Missing directory behavior:

  • throws No artifacts directory found.

Missing output behavior:

  • throws Not found: <id> with available IDs from existing .md files.

Read tool integration:

  • read supports offset/limit pagination for non-extraction internal URL reads,
  • rejects offset/limit when agent:// extraction is used.
  • ArtifactManager scans existing {id}.*.log files on first allocation and continues numbering.
  • AgentOutputManager scans existing .md output IDs and continues numbering.
  • SessionManager rehydrates blob refs to base64 on load.
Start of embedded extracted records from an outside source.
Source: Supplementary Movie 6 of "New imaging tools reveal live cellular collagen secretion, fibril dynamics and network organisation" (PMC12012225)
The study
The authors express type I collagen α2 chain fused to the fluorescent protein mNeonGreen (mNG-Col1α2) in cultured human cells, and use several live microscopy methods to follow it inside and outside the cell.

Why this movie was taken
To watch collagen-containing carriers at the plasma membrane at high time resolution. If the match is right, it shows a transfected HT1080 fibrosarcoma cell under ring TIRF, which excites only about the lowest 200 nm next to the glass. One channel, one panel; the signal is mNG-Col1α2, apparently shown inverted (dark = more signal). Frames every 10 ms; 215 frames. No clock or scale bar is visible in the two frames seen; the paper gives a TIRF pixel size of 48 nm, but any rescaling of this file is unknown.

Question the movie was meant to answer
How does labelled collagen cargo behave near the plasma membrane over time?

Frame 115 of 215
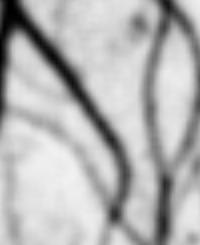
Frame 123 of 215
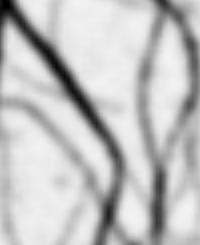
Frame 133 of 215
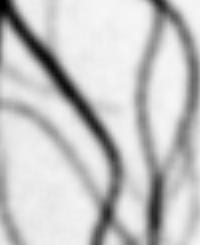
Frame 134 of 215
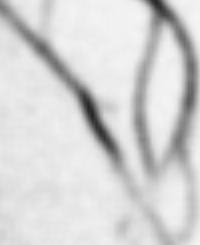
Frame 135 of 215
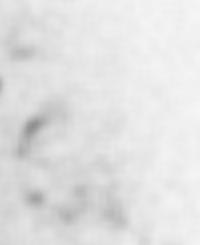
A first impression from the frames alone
The diagonal fibre peels into a thin straight core, exposing a composite built of separable strands. Seen: within one frame the upper part of the diagonal loses much of its signal but stays continuous and sharp. A short collagen-rich stretch with tapered ends remains at mid-length. Beyond the old bend the fibre continues straight as a thin strand, roughly along the fine link seen at frames 117-133, instead of turning into the bridge. Inference: the core probably always ran into the fine link, and the collagen that turned into the bridge was a second strand bundled on the core. This independently supports the frame 68-87 front being a separable second fibril, because a fused coating should not come off cleanly and leave a continuous core. It suggests that layered growth leaves a weak sliding interface inside a young fibre.

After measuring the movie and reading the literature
Tearing collagen network leaves a half-strength fibre behind
Just before a cell-grown collagen network disappears from view, one thick fibre loses about half its fluorescence along one stretch but stays sharp and unbroken, as if one of its bundled strands had been pulled away and another left in place.

This is a single event: one fibre, one frame, one recording. No file opened can resolve the strands, give a z-stack or show the cell, so the cause and the interface are untested.

The movie shows collagen laid down by a Saos-2 osteosarcoma cell, one frame every five minutes. It is Supplementary Movie 14, the source of Fig. 7A-D, not the TIRF movie. For about eight hours a diagonal fibre thickens in steps, which the authors read as fibrils growing along an existing one. Then, at frame 134, the fibres below and left of it are gone, and by 135 nothing is left.

The first reader's description holds. The upper diagonal keeps about half its signal by three versions of the measurement, with no broadening. The centre of a mid-length stretch keeps 81-102%, though with its tapered ends the figure is 77%. Beyond the old bend the remnant lies within 1-3 px of the fine link at seven of eight columns. The right part of a faint crossing fibre stays put while its left part vanishes, and the torn fibres leave no ghost. Defocus, stretching and frame blending therefore explain the upper segment poorly.

The best reading, at about 65%, is an unresolved bundle: the part tied to the bridge and lower left was removed, and a part tied to the upper right and the link stayed. Several things speak against it. The trunk, the other thick fibre in the torn area, left no visible strand. The tail carries less than half the signal of the upper remnant. One arm of the control fork is 23% dimmer. A ragged tear through one fused fibre remains possible.

Two of the reader's inferences fail. Signal turning towards the bridge appears at frames 84-96, but the link is first clear at 108, so the core did not always run into the link. The survivor may include the newest fibril. And the remnant is about 2.8 times brighter than the pre-front core, yet dimmer than the fibre after the first front. The tear is therefore not independent proof that the front was a separate fibril.

The paper already reports bundling and bifurcation, so separable strands are expected; it does not mention the tear. Movie 15, apparently an adjacent crop of the same recording, stops at frame 133. None of five other movies shows a second case in the frames viewed. Related work shows cells distorting collagen fibrils and fibrils shearing in tendon. This is a suggestive single case of a known kind.

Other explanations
1. Ragged tear through a single fused fibre, leaving a half-thickness remnant: not excluded; about 20%. The match to a link that was already a separate branch argues for strands; the bare trunk and the uneven remnant fit a ragged tear as well.
2. Tilt or defocus of the upper segment: should broaden it; width is unchanged and the neighbouring fork is sharp. About 8%. Lifting out of the plane could still explain the wider disappearance.
3. Twofold stretch and thinning: the right crossing stub stays within 1-2 px and the faint vertical fibre shifts only 3-6 px, drift about 2 px. About 5%.
4. Dark stretch made by recoil of a snapped strand: nowhere more than 2% above frame 133, so not needed; partial recoil is possible.
5. Splice or double exposure at 133-134: fork continuous, no ghost; under 3%. From 135 on, a field change cannot be ruled out.
6. Display scaling: frame 133 minima at the measured places are 17-50, not clipped, but gamma is unknown, so '50%' is approximate.

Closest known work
Nearest: PMC12012225 (source, opened). Same fibre; reports co-aligned growth, bundling and bifurcation. Left as new: one view of a bundle that appears to part lengthwise while its network is torn away. PMC6759523 (opened, passages): cells stretch and distort GFP-collagen fibrils and push them aside, and it cites snapping and recoil of fibronectin fibrils; lengthwise splitting of a collagen bundle does not appear in the passages read. PMC4606738 (opened, passages): fibrils in tendon transfer load by interfibrillar shear, 32 kPa; mature tissue under imposed load. PMC12595305 and PMC6080847 (search openings only): live tagged collagen I; not checked for splitting.

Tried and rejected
A core present from the start and leading into the link: rejected, the link appears about frame 108, after the bridge. Remnant equal to the pre-front level: rejected, about 2.8 times higher. Stretch, defocus and frame blending: no support. The automatic trace of frame 132 in a check ran to the image edge and was discarded; frames 132 and 133 agree in a check. The companion movie ends at 133, so it could not test the event. Seven literature searches found no closer case.

SessionManager.fork() creates a new session file with new session ID and parentSession link, then returns old/new file paths. Artifact copying is handled by AgentSession.fork():

  • attempts recursive copy of old artifact directory to new artifact directory,
  • missing old directory is tolerated,
  • non-ENOENT copy errors are logged as warnings and fork still completes.

ID implications after fork:

  • if copy succeeded, artifact counters in new session continue after max copied ID,
  • if copy failed/skipped, new session artifact IDs start from 0.

Blob implications after fork:

  • blobs are global and content-addressed, so no blob directory copy is required.

SessionManager.moveTo() renames both session file and artifact directory to the new default session directory, with rollback logic if a later step fails. This preserves artifact identity while relocating session scope.

CaseBehavior
Blob file missing during rehydrationWarn and keep blob:sha256: ref string in-memory
Blob read ENOENT via BlobStore.getReturns null
Artifact directory missing (ArtifactManager.listFiles)Returns empty list (allocation can start fresh)
Artifact directory missing (artifact:// / agent://)Throws explicit No artifacts directory found
Artifact ID not foundThrows with available IDs listing
OutputSink artifact writer init failsContinues with tail-only truncation (no full-output artifact)
No session file (some task paths)Task tool falls back to temp artifacts directory for subagent outputs

Binary blob externalization vs text-output artifacts

Section titled “Binary blob externalization vs text-output artifacts”
  • Blob externalization is for binary image payloads inside persisted session entry content; it replaces inline base64 in JSONL with stable content refs.
  • Artifacts are plain text files for execution output and subagent output; they are addressable by session-local IDs through internal URLs.

The two systems intersect only indirectly (both reduce session JSONL bloat) but have different identity, lifetime, and retrieval paths.